╭─ DATA EXTRACT

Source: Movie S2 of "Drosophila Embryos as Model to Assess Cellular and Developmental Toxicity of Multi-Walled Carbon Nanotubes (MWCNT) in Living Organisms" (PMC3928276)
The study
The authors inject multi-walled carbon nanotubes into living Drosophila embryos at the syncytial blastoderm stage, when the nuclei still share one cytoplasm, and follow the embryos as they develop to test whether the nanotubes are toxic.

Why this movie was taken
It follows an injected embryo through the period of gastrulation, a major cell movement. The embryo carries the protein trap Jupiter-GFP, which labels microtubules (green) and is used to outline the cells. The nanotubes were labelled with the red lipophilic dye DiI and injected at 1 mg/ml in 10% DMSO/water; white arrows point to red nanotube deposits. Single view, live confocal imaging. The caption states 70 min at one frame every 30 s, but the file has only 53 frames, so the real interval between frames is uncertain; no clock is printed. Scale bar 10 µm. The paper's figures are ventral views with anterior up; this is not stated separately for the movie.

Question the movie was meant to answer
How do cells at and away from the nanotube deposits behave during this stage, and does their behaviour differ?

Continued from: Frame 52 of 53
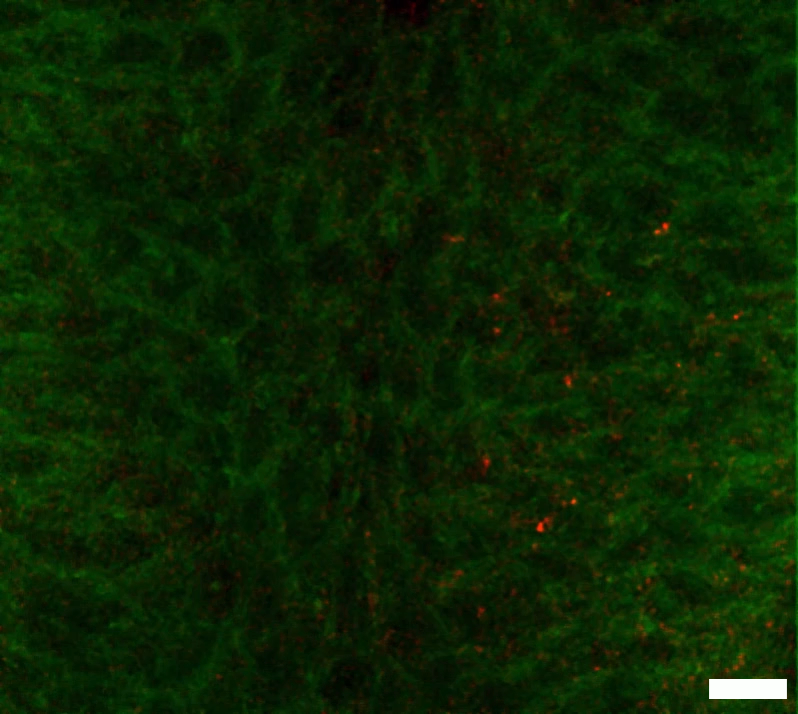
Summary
At the start, the embryo's surface is a sheet of interphase-like cells whose Jupiter-GFP microtubules ring probable nuclei, often with two brighter centrosomal caps. Up to about frame 15 the cells hold position, while rings come and go, probably as nuclei shift relative to the optical plane. DiI-labelled deposits wander or sit confined among them.

From about frame 16 both flanks converge, slowly at first and clearly by frames 22–29. By frame 36 a central strip, probably mesoderm, has narrowed to a fine meshwork and begun to sink, and a groove spans the view by frame 37. In other embryos, apical actomyosin constriction drives this folding. The lips meet along most of the midline by frame 45, and the anterior wedge (if anterior is up) mostly closes by frame 46. Both flanks and the seam then slide posteriorly while the tissue narrows, consistent with early germband extension.

Bleaching and movement advance in single and double steps, so the frames are unevenly spaced and cover about 71 scan intervals. That makes about 70 min at 1 min per interval, or 36 min at 30 s. Convergence to closure then takes about 40 or 20 min. The caption's duration favours the longer value, but the roughly 11 min constriction phase reported elsewhere (PMC4846315) fits the shorter one better.

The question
In this embryo, cells near and away from deposits behave alike as far as one plane can show. They keep similar microtubule rings early (frames 1–15). Tissue at the level of the haze narrows as much as tissue elsewhere before folding (5.5 against 4–6 µm in frames 15–22, 13–14 µm at all levels in frames 22–29). Haze-bearing tissue enters the furrow and seam (36–46), and the deposit-rich right flank later narrows to the same degree as the left (45–52).

The anterior part folds and closes later than the middle, but tissue anterior to the haze lags as well, so this looks regional. Dim GFP, one optical plane, no control at this stage and uncertain deposit location limit the comparison. Division cannot be compared because I saw no clear spindles.

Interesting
1. The furrow appears first at the lower end and closes toward the anterior. In other embryos it deepens at mid-embryo and spreads to the poles (PMC9187723), so position along the body must be matched before blaming nanotubes for a delay. Confidence is moderate. Vehicle and dye-only embryos imaged at the same axial level would test it.

2. Deposits move with their surroundings: some stay within 1–2 µm near the still midline (22–29), one on the left drifts inward with its cells (23–27), and several travel steadily on the right (45–52). They are probably trapped in or between cells. Confidence is moderate for being carried and low for location. A membrane marker with three-dimensional tracking would separate intracellular from intercellular deposits.

3. Bright centrosomal spots fall to about half to two-thirds of their density on both flanks between frames 36 and 45. This may be the switch from centrosomal to non-centrosomal microtubules described elsewhere (PMC12697561), proceeding alike with and without deposits, or a deeper optical section. Confidence is low. A centrosome marker in z-stacks would decide.

╰─

▶ **WORK TO COMPLETE**: Give back the records word for word. Start at the first line, end at the line containing "Continued from: Frame 52 of 53", and include both.

▶ **EXERCISE ANSWER**:
Source: Movie S2 of "Drosophila Embryos as Model to Assess Cellular and Developmental Toxicity of Multi-Walled Carbon Nanotubes (MWCNT) in Living Organisms" (PMC3928276)
The study
The authors inject multi-walled carbon nanotubes into living Drosophila embryos at the syncytial blastoderm stage, when the nuclei still share one cytoplasm, and follow the embryos as they develop to test whether the nanotubes are toxic.

Why this movie was taken
It follows an injected embryo through the period of gastrulation, a major cell movement. The embryo carries the protein trap Jupiter-GFP, which labels microtubules (green) and is used to outline the cells. The nanotubes were labelled with the red lipophilic dye DiI and injected at 1 mg/ml in 10% DMSO/water; white arrows point to red nanotube deposits. Single view, live confocal imaging. The caption states 70 min at one frame every 30 s, but the file has only 53 frames, so the real interval between frames is uncertain; no clock is printed. Scale bar 10 µm. The paper's figures are ventral views with anterior up; this is not stated separately for the movie.

Question the movie was meant to answer
How do cells at and away from the nanotube deposits behave during this stage, and does their behaviour differ?

Continued from: Frame 52 of 53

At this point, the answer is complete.